What is expected - In the data below, locate the line containing "Frame 349 of 1896" and the line containing "Frame 589 of 1896", then retype both and everything between them exactly. Pictures are not part of the copy.
--------------------------------------------------
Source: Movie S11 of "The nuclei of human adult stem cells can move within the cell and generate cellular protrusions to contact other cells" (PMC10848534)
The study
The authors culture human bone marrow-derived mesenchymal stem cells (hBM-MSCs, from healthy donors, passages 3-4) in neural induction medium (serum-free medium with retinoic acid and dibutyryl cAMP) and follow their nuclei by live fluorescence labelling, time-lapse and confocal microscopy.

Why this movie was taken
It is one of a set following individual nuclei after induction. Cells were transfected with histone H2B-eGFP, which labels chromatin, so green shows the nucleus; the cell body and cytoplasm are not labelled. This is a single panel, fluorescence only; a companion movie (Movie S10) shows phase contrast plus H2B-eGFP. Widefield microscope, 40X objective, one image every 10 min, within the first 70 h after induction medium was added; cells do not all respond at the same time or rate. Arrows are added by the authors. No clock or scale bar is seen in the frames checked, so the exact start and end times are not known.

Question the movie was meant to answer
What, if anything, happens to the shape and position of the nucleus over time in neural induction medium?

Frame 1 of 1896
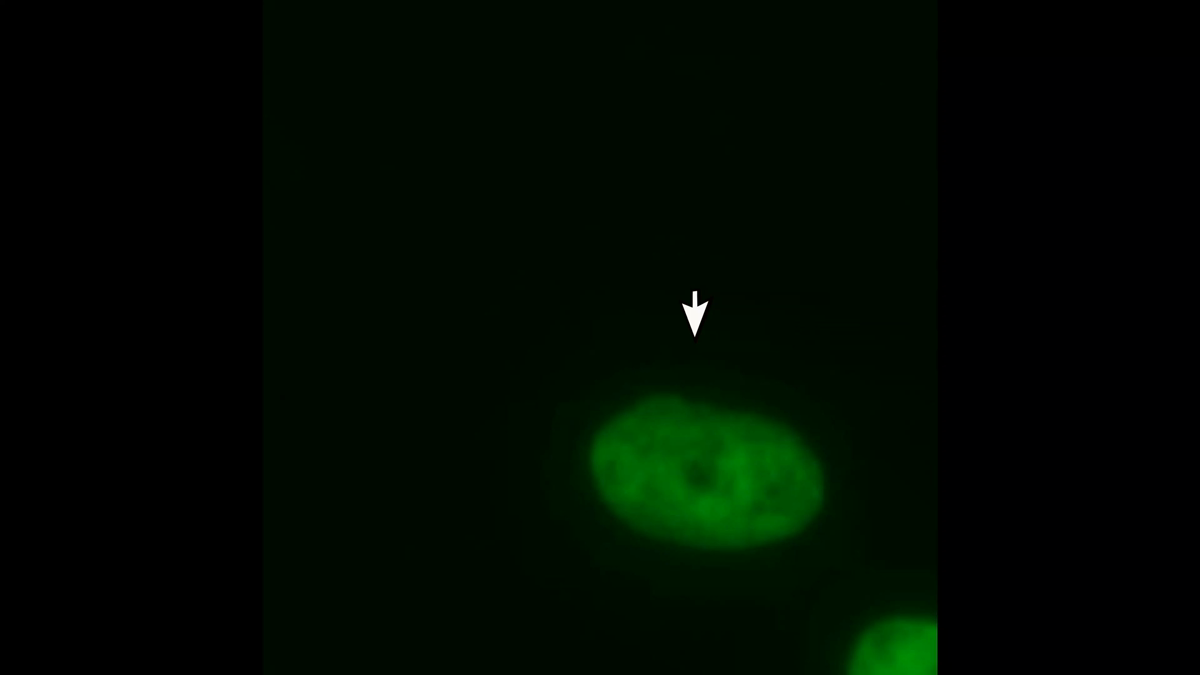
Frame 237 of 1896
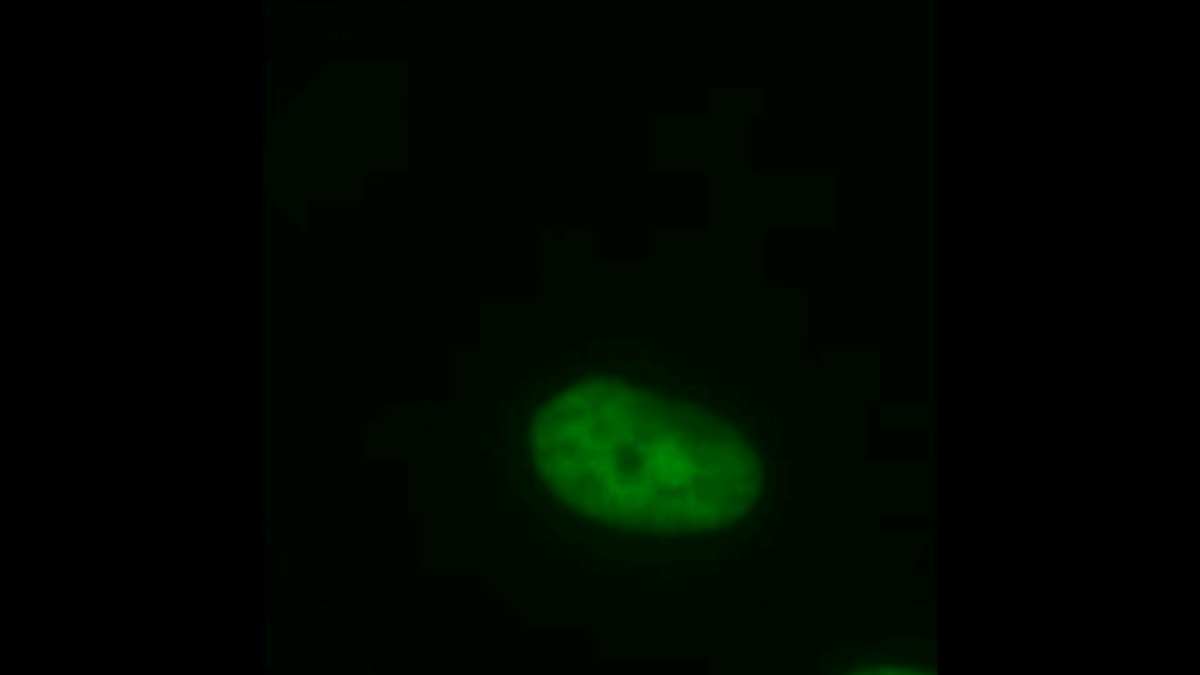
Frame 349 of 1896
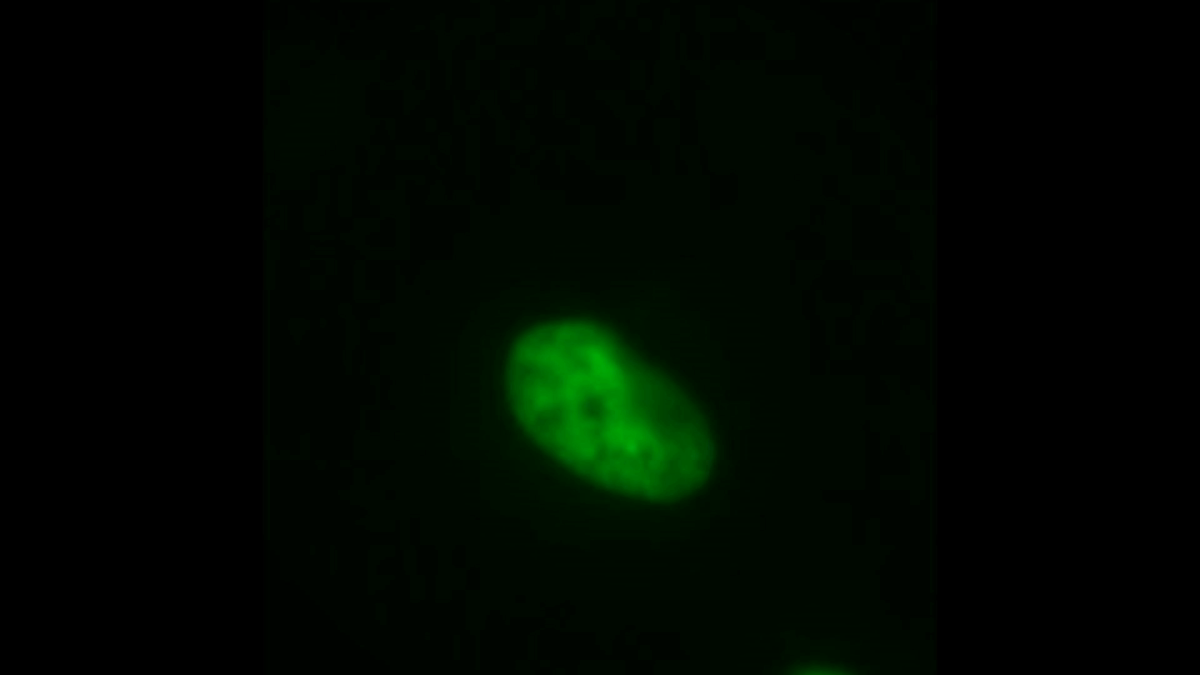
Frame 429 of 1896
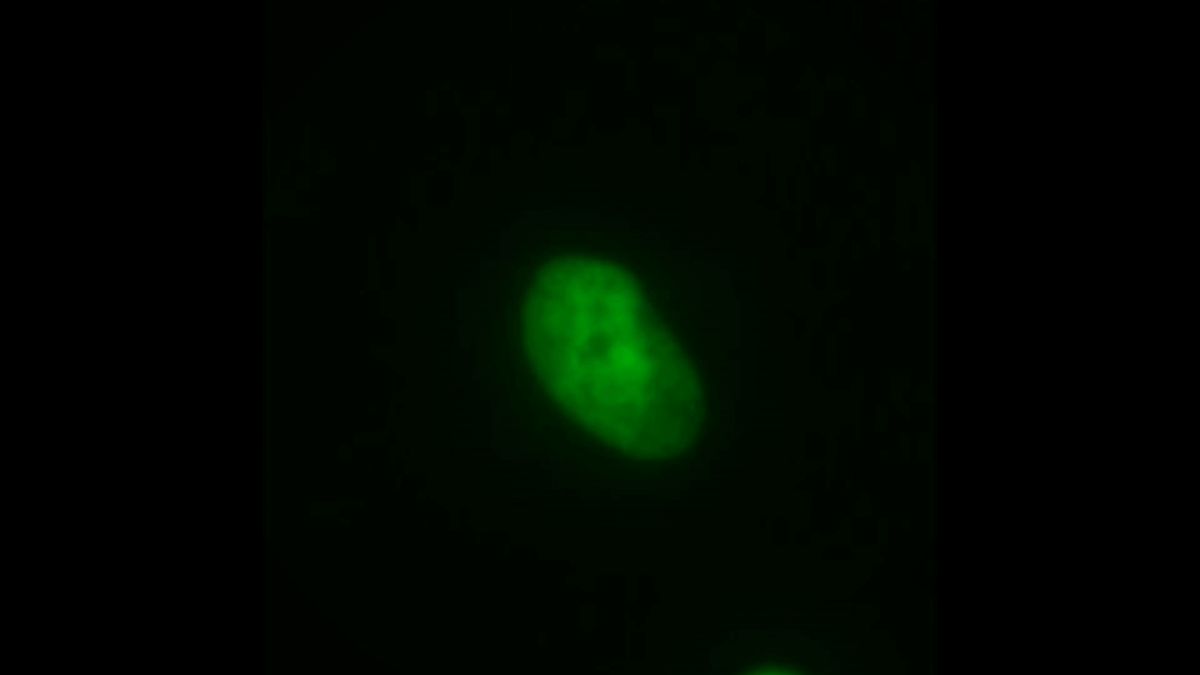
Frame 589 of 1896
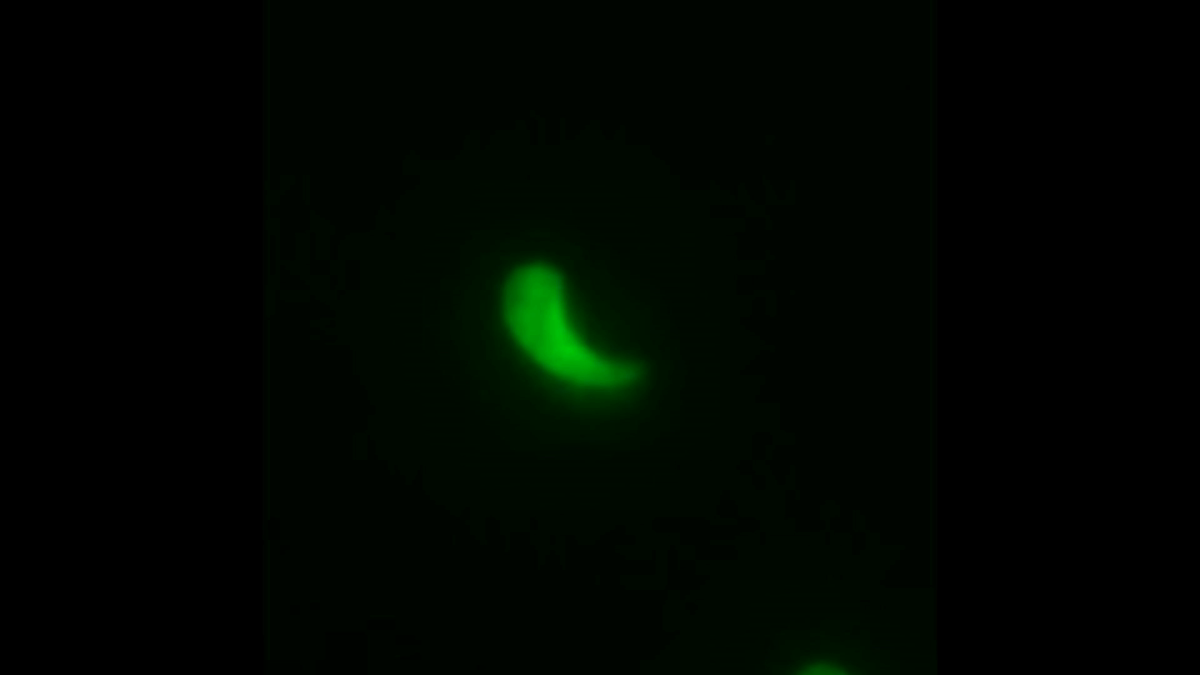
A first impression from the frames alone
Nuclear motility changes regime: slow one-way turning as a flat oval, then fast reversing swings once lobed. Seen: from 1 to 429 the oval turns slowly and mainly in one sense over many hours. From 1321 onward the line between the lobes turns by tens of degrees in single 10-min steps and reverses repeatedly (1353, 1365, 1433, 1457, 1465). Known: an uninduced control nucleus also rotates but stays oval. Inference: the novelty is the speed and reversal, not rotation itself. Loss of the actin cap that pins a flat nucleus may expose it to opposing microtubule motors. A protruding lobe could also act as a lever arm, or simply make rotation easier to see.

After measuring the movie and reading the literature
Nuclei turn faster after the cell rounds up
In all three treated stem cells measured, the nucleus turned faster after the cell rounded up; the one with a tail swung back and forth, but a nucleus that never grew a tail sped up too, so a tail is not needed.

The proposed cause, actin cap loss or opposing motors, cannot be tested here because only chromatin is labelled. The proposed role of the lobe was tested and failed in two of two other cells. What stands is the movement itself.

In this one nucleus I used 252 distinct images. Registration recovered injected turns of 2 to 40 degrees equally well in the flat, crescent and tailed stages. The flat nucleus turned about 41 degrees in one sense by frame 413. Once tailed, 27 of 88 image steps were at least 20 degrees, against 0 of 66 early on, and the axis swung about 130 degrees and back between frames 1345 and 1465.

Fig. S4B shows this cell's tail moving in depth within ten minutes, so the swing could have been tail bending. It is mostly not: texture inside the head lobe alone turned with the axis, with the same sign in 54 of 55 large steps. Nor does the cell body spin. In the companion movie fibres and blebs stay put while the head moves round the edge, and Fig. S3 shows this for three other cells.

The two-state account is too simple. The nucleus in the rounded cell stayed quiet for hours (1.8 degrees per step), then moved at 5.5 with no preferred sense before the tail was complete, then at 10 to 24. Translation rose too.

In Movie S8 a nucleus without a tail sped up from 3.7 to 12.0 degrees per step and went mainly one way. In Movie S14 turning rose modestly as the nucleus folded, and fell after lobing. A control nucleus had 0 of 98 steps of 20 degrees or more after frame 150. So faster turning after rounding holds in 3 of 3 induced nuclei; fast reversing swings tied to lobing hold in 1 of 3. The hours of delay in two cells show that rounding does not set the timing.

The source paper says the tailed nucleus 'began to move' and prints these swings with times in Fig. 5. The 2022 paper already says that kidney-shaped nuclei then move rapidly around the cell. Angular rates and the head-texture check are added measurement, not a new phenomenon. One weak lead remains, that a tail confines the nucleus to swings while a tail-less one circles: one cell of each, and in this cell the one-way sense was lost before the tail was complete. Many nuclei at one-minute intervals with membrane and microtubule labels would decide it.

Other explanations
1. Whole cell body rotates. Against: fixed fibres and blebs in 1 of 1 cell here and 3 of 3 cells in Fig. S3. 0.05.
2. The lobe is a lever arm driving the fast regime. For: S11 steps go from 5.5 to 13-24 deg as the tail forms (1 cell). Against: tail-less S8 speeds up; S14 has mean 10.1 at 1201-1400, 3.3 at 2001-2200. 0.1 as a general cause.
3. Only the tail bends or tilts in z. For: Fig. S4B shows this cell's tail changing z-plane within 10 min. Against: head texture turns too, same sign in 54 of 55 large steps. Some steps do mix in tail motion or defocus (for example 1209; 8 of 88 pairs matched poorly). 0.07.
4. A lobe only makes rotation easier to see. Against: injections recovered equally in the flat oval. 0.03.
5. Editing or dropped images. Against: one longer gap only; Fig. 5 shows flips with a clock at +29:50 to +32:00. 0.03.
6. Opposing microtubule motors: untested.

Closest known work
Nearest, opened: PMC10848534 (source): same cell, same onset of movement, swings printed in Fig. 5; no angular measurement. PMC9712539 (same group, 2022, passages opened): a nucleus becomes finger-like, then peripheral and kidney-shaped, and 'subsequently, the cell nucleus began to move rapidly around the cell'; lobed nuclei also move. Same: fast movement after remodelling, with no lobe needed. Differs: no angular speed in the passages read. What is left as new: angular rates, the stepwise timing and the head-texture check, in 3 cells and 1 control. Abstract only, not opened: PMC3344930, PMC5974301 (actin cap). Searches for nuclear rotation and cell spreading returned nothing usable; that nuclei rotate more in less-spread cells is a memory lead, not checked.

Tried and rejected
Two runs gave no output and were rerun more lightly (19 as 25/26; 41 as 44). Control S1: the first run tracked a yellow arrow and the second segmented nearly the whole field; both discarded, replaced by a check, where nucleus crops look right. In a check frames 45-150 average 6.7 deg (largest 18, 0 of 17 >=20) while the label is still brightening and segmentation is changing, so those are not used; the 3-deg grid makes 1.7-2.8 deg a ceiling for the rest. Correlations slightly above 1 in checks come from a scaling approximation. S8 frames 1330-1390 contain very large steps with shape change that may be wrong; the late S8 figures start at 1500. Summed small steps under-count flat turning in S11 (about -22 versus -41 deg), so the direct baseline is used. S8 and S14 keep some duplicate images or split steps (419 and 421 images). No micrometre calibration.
--------------------------------------------------
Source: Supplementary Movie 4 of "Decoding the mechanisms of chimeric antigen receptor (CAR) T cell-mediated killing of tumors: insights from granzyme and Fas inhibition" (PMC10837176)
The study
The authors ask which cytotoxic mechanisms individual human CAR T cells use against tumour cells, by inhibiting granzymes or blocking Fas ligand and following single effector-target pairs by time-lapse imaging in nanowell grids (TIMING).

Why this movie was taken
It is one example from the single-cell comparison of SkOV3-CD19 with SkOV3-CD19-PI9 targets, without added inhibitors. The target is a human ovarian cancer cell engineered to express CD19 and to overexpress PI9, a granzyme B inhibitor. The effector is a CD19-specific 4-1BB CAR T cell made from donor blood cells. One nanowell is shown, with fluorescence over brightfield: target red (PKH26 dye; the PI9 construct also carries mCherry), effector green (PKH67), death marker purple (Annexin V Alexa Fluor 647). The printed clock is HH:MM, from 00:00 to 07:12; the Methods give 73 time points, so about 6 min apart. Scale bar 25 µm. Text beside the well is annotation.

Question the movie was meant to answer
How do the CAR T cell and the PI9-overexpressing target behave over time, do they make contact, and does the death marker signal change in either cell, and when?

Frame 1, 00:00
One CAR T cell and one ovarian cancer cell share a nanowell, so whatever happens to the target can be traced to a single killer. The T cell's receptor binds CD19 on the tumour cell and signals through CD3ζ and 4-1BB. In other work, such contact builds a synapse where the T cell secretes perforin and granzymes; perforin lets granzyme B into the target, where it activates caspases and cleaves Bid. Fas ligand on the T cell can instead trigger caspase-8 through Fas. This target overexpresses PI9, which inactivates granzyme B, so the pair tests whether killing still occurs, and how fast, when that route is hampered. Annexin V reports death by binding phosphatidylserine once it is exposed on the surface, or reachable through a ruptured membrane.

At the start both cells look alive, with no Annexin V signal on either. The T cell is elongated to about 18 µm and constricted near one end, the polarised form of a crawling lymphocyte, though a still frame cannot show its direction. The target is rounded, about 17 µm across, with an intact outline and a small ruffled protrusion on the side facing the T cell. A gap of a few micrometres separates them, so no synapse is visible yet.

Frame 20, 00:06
--------------------------------------------------
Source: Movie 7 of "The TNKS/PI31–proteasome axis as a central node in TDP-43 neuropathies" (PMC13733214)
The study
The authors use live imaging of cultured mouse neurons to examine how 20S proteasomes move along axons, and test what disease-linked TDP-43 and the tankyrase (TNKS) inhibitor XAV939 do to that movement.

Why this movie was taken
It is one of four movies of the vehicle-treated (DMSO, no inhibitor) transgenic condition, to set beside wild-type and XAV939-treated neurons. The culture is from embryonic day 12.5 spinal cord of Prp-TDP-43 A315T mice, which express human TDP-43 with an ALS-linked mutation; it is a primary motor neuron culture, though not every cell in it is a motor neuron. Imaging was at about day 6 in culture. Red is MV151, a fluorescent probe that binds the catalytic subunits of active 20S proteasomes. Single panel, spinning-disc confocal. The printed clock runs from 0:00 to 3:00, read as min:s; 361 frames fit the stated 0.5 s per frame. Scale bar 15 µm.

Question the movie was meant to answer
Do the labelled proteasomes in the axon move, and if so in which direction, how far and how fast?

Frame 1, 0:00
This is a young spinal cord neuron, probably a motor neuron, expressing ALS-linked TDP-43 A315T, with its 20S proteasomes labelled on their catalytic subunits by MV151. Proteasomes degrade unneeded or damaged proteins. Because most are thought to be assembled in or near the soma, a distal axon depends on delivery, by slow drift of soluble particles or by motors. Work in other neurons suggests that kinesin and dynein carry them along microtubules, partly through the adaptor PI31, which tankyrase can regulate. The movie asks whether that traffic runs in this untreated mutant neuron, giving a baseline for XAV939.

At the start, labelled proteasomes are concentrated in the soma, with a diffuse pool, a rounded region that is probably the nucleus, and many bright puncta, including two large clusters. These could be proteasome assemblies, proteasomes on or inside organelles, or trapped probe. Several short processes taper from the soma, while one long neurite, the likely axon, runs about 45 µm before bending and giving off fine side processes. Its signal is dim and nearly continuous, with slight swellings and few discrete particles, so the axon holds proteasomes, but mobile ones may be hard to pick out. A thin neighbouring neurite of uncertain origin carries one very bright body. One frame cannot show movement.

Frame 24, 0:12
--------------------------------------------------
Output -
Frame 349 of 1896
Frame 429 of 1896
Frame 589 of 1896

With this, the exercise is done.